==== RECORD SET ====
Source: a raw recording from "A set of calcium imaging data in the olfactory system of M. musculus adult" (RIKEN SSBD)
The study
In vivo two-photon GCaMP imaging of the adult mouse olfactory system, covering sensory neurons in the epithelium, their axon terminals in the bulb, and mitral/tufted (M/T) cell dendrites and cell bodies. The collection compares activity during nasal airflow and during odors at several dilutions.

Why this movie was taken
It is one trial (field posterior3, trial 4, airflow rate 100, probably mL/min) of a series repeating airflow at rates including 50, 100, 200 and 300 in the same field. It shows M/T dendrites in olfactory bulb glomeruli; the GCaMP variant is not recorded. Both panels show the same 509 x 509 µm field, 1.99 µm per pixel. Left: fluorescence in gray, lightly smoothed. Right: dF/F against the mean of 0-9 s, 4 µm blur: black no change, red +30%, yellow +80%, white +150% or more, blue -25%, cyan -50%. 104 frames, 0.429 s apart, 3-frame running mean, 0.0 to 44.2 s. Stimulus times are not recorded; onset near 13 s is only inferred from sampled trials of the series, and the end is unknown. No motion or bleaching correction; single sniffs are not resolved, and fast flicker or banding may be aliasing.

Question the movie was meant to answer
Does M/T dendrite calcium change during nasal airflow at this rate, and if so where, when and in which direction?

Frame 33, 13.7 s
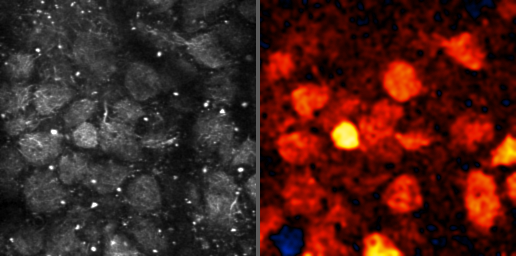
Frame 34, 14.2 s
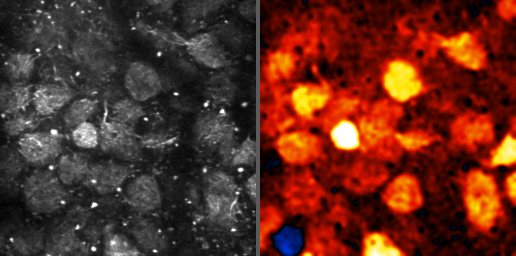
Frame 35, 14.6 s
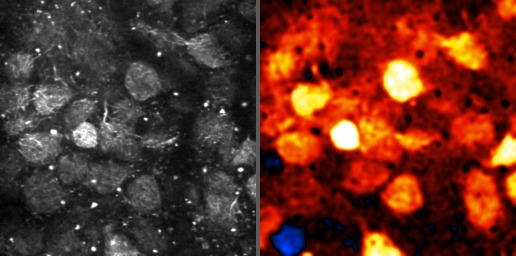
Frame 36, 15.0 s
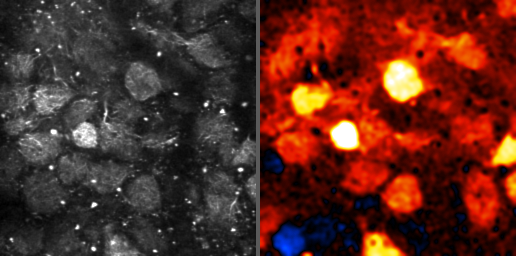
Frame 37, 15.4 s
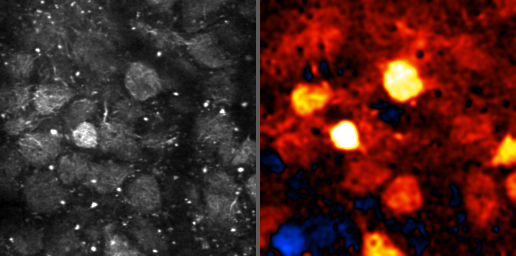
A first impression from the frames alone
Fast suppression reaches a flat floor near -20% and loses its usual fluctuation. Seen: this tuft falls at 13.7 s, within about one frame of its neighbors rising and without a clear rise of its own. It reaches about -20% by 15.9 s and stays there until about 24 s, although it fluctuated visibly before airflow. Notes: repeat trials reach the same depth. Inference: the plateau may be a floor at which tonic calcium in the tuft is nearly abolished, so the drop would measure resting activity above indicator background. The speed allows feedforward inhibition or sudden loss of tonic sensory drive. A stable partial suppression would look the same.

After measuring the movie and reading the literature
Airflow stills one glomerulus's restless resting signal
When air flows through the mouse's nose, one glomerulus (a cluster where smell signals are relayed) dims within about a second to a nearly flat level and loses most of its normal flickering for about ten seconds before recovering, in all six trials examined, though how much hidden activity remains was not tested.

What could not be tested comes first. Calling the plateau a floor needs the fluorescence of this glomerulus when silenced, and its cause needs recordings of its sensory terminals. Neither exists here.

What is seen is robust but narrow: one glomerulus in one field, in 6 of 6 movies. Before airflow it brightens and dims over seconds as a unit, its halves correlating at 0.98-0.99. When airflow begins it is half-way down at 13.6-14.05 s, close to its neighbours' half-rise, and stays low until 24.5-25.3 s. There its fluctuation is 0.06-0.21 of the earlier value. In a blind grid, 132-158 sites per movie fluctuated beforehand, and the only sites losing three quarters of that in three or more movies lie in this tuft. Surroundings and drift do not explain it.

The flatness is not perfect. Three trials keep a shared residual, three creep up by about 0.3 %/s, and the main trial is still settling until about 20 s. The stated -20% is also uncalibrated: the gray panel, apparently with a black level removed, reads -32%. The three-frame running mean applies throughout, so it cannot by itself flatten one period, but it could hide sniff-rate modulation.

Is it a floor? Depth does not grow from rate 100 to 300, as the first reader required. But rate 50, one trial, is shallower and equally flat, and 300 is shallower than 200. My linear estimate left under 1% of resting brightness as activity. A simulation shows how much that depends on the indicator: with GCaMP-like cooperativity, the same loss of fluctuation arises if activity calcium falls only to roughly 10-50%. Nearly all the activity-dependent light seems gone, about 80-98% in those models; calcium and firing need not be. I put near-bottom of the indicator range at about 0.6, and nearly abolished calcium at about 0.4.

The cause is open. Timing fits inhibition from neighbours, but paired imaging elsewhere found M/T suppression nearly always accompanied by reduced glutamate (PMC8059884). The nearest known result is suppression of individual tufted and mitral cells by clean air (PMC6597857). What remains new is a repeatable, whole-glomerulus airflow plateau with collapsed variance. The likely source paper, Iwata et al. 2017, could not be opened and may show it. A spike or input block in this glomerulus would decide whether fluorescence falls further.

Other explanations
1. Stable partial suppression, looking flat because GCaMP compresses low calcium: about 0.3. FOR: rate 50 flat but shallower; the simulation. AGAINST: no graded depth from 100 to 300.
2. Sniff-rate entrainment averaged away by 2.3 Hz sampling and the 3-frame mean: about 0.07. FOR: sniffs are unresolved. AGAINST: the mean falls by about a third (gray), and no beat is obvious in the traces. Not excluded.
3. Artefact: about 0.03. AGAINST: ring -4.9 to +3.2%, drift at most about 1 px, recovery, both panels, six repeats.
Mechanism A, inhibition from other glomeruli. FOR: near-simultaneous with neighbours' rise; several neighbours dip after their peak. AGAINST: no deepening as excitation grows, though a floor would hide it.
Mechanism B, lost sensory or glutamatergic drive. FOR: PMC8059884. No terminals imaged here. Undecided.

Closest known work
Nearest: PMC6597857 (passages read). Same: inhaled clean air alone suppresses M/T-type cells seen with GCaMP (21 of 231 superficial tufted, 2 of 89 mitral), and detectability depends on baseline activity. Differs: single cells and single inhalations, no plateau or variance test in the passages read.
PMC8059884 (passages): M/T calcium suppression nearly always with reduced glutamate; odors, no floor test in passages read.
PMC13116878 (passages): tonic glomerular calcium with fluctuations, partly lost on nostril plugging, and a calibrated silent level; drugs and ratiometric sensor, no airflow-evoked floor.
PMC3578271 (passages): INHIBITED juxtaglomerular neurons, calcium fall checked with spikes; odors.
PMC11908152 (passages): M/T suppression grows with excitation elsewhere; odors, awake.
PMC3027679 (passages): deodorised airflow changes M/T firing in rat; 75% of units were null with airflow off, the opposite direction.
PMC7378796 (passages): sniff locking.
Left as new: in one glomerulus, an airflow-evoked plateau with collapsed variance.

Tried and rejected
Motion, focus or bleaching: rejected. Clipping: gray reproduces the shape. Insensitive measurement: the same ROI gives half-ROI r 0.98-0.99 outside airflow. The 3-frame mean: it acts on the whole movie, so it cannot make only the plateau flat, but it can hide sniff-rate modulation. Hand-picked comparisons: replaced by a grid; a few other sites also quieten in single movies, and glomerulus B reaches about -20% with shared SD as low as 0.33-0.48% in 100_1 and 100_4, so quieting is not strictly unique in a given trial. Residual activity below 1%: withdrawn as an estimate of calcium after the simulation. Absolute brightness as a floor test: inconclusive.
====
Skip the images and write out the rest of the listing exactly.

Source: a raw recording from "A set of calcium imaging data in the olfactory system of M. musculus adult" (RIKEN SSBD)
The study
In vivo two-photon GCaMP imaging of the adult mouse olfactory system, covering sensory neurons in the epithelium, their axon terminals in the bulb, and mitral/tufted (M/T) cell dendrites and cell bodies. The collection compares activity during nasal airflow and during odors at several dilutions.

Why this movie was taken
It is one trial (field posterior3, trial 4, airflow rate 100, probably mL/min) of a series repeating airflow at rates including 50, 100, 200 and 300 in the same field. It shows M/T dendrites in olfactory bulb glomeruli; the GCaMP variant is not recorded. Both panels show the same 509 x 509 µm field, 1.99 µm per pixel. Left: fluorescence in gray, lightly smoothed. Right: dF/F against the mean of 0-9 s, 4 µm blur: black no change, red +30%, yellow +80%, white +150% or more, blue -25%, cyan -50%. 104 frames, 0.429 s apart, 3-frame running mean, 0.0 to 44.2 s. Stimulus times are not recorded; onset near 13 s is only inferred from sampled trials of the series, and the end is unknown. No motion or bleaching correction; single sniffs are not resolved, and fast flicker or banding may be aliasing.

Question the movie was meant to answer
Does M/T dendrite calcium change during nasal airflow at this rate, and if so where, when and in which direction?

Frame 33, 13.7 s
Frame 34, 14.2 s
Frame 35, 14.6 s
Frame 36, 15.0 s
Frame 37, 15.4 s
A first impression from the frames alone
Fast suppression reaches a flat floor near -20% and loses its usual fluctuation. Seen: this tuft falls at 13.7 s, within about one frame of its neighbors rising and without a clear rise of its own. It reaches about -20% by 15.9 s and stays there until about 24 s, although it fluctuated visibly before airflow. Notes: repeat trials reach the same depth. Inference: the plateau may be a floor at which tonic calcium in the tuft is nearly abolished, so the drop would measure resting activity above indicator background. The speed allows feedforward inhibition or sudden loss of tonic sensory drive. A stable partial suppression would look the same.

After measuring the movie and reading the literature
Airflow stills one glomerulus's restless resting signal
When air flows through the mouse's nose, one glomerulus (a cluster where smell signals are relayed) dims within about a second to a nearly flat level and loses most of its normal flickering for about ten seconds before recovering, in all six trials examined, though how much hidden activity remains was not tested.

What could not be tested comes first. Calling the plateau a floor needs the fluorescence of this glomerulus when silenced, and its cause needs recordings of its sensory terminals. Neither exists here.

What is seen is robust but narrow: one glomerulus in one field, in 6 of 6 movies. Before airflow it brightens and dims over seconds as a unit, its halves correlating at 0.98-0.99. When airflow begins it is half-way down at 13.6-14.05 s, close to its neighbours' half-rise, and stays low until 24.5-25.3 s. There its fluctuation is 0.06-0.21 of the earlier value. In a blind grid, 132-158 sites per movie fluctuated beforehand, and the only sites losing three quarters of that in three or more movies lie in this tuft. Surroundings and drift do not explain it.

The flatness is not perfect. Three trials keep a shared residual, three creep up by about 0.3 %/s, and the main trial is still settling until about 20 s. The stated -20% is also uncalibrated: the gray panel, apparently with a black level removed, reads -32%. The three-frame running mean applies throughout, so it cannot by itself flatten one period, but it could hide sniff-rate modulation.

Is it a floor? Depth does not grow from rate 100 to 300, as the first reader required. But rate 50, one trial, is shallower and equally flat, and 300 is shallower than 200. My linear estimate left under 1% of resting brightness as activity. A simulation shows how much that depends on the indicator: with GCaMP-like cooperativity, the same loss of fluctuation arises if activity calcium falls only to roughly 10-50%. Nearly all the activity-dependent light seems gone, about 80-98% in those models; calcium and firing need not be. I put near-bottom of the indicator range at about 0.6, and nearly abolished calcium at about 0.4.

The cause is open. Timing fits inhibition from neighbours, but paired imaging elsewhere found M/T suppression nearly always accompanied by reduced glutamate (PMC8059884). The nearest known result is suppression of individual tufted and mitral cells by clean air (PMC6597857). What remains new is a repeatable, whole-glomerulus airflow plateau with collapsed variance. The likely source paper, Iwata et al. 2017, could not be opened and may show it. A spike or input block in this glomerulus would decide whether fluorescence falls further.

Other explanations
1. Stable partial suppression, looking flat because GCaMP compresses low calcium: about 0.3. FOR: rate 50 flat but shallower; the simulation. AGAINST: no graded depth from 100 to 300.
2. Sniff-rate entrainment averaged away by 2.3 Hz sampling and the 3-frame mean: about 0.07. FOR: sniffs are unresolved. AGAINST: the mean falls by about a third (gray), and no beat is obvious in the traces. Not excluded.
3. Artefact: about 0.03. AGAINST: ring -4.9 to +3.2%, drift at most about 1 px, recovery, both panels, six repeats.
Mechanism A, inhibition from other glomeruli. FOR: near-simultaneous with neighbours' rise; several neighbours dip after their peak. AGAINST: no deepening as excitation grows, though a floor would hide it.
Mechanism B, lost sensory or glutamatergic drive. FOR: PMC8059884. No terminals imaged here. Undecided.

Closest known work
Nearest: PMC6597857 (passages read). Same: inhaled clean air alone suppresses M/T-type cells seen with GCaMP (21 of 231 superficial tufted, 2 of 89 mitral), and detectability depends on baseline activity. Differs: single cells and single inhalations, no plateau or variance test in the passages read.
PMC8059884 (passages): M/T calcium suppression nearly always with reduced glutamate; odors, no floor test in passages read.
PMC13116878 (passages): tonic glomerular calcium with fluctuations, partly lost on nostril plugging, and a calibrated silent level; drugs and ratiometric sensor, no airflow-evoked floor.
PMC3578271 (passages): INHIBITED juxtaglomerular neurons, calcium fall checked with spikes; odors.
PMC11908152 (passages): M/T suppression grows with excitation elsewhere; odors, awake.
PMC3027679 (passages): deodorised airflow changes M/T firing in rat; 75% of units were null with airflow off, the opposite direction.
PMC7378796 (passages): sniff locking.
Left as new: in one glomerulus, an airflow-evoked plateau with collapsed variance.

Tried and rejected
Motion, focus or bleaching: rejected. Clipping: gray reproduces the shape. Insensitive measurement: the same ROI gives half-ROI r 0.98-0.99 outside airflow. The 3-frame mean: it acts on the whole movie, so it cannot make only the plateau flat, but it can hide sniff-rate modulation. Hand-picked comparisons: replaced by a grid; a few other sites also quieten in single movies, and glomerulus B reaches about -20% with shared SD as low as 0.33-0.48% in 100_1 and 100_4, so quieting is not strictly unique in a given trial. Residual activity below 1%: withdrawn as an estimate of calcium after the simulation. Absolute brightness as a floor test: inconclusive.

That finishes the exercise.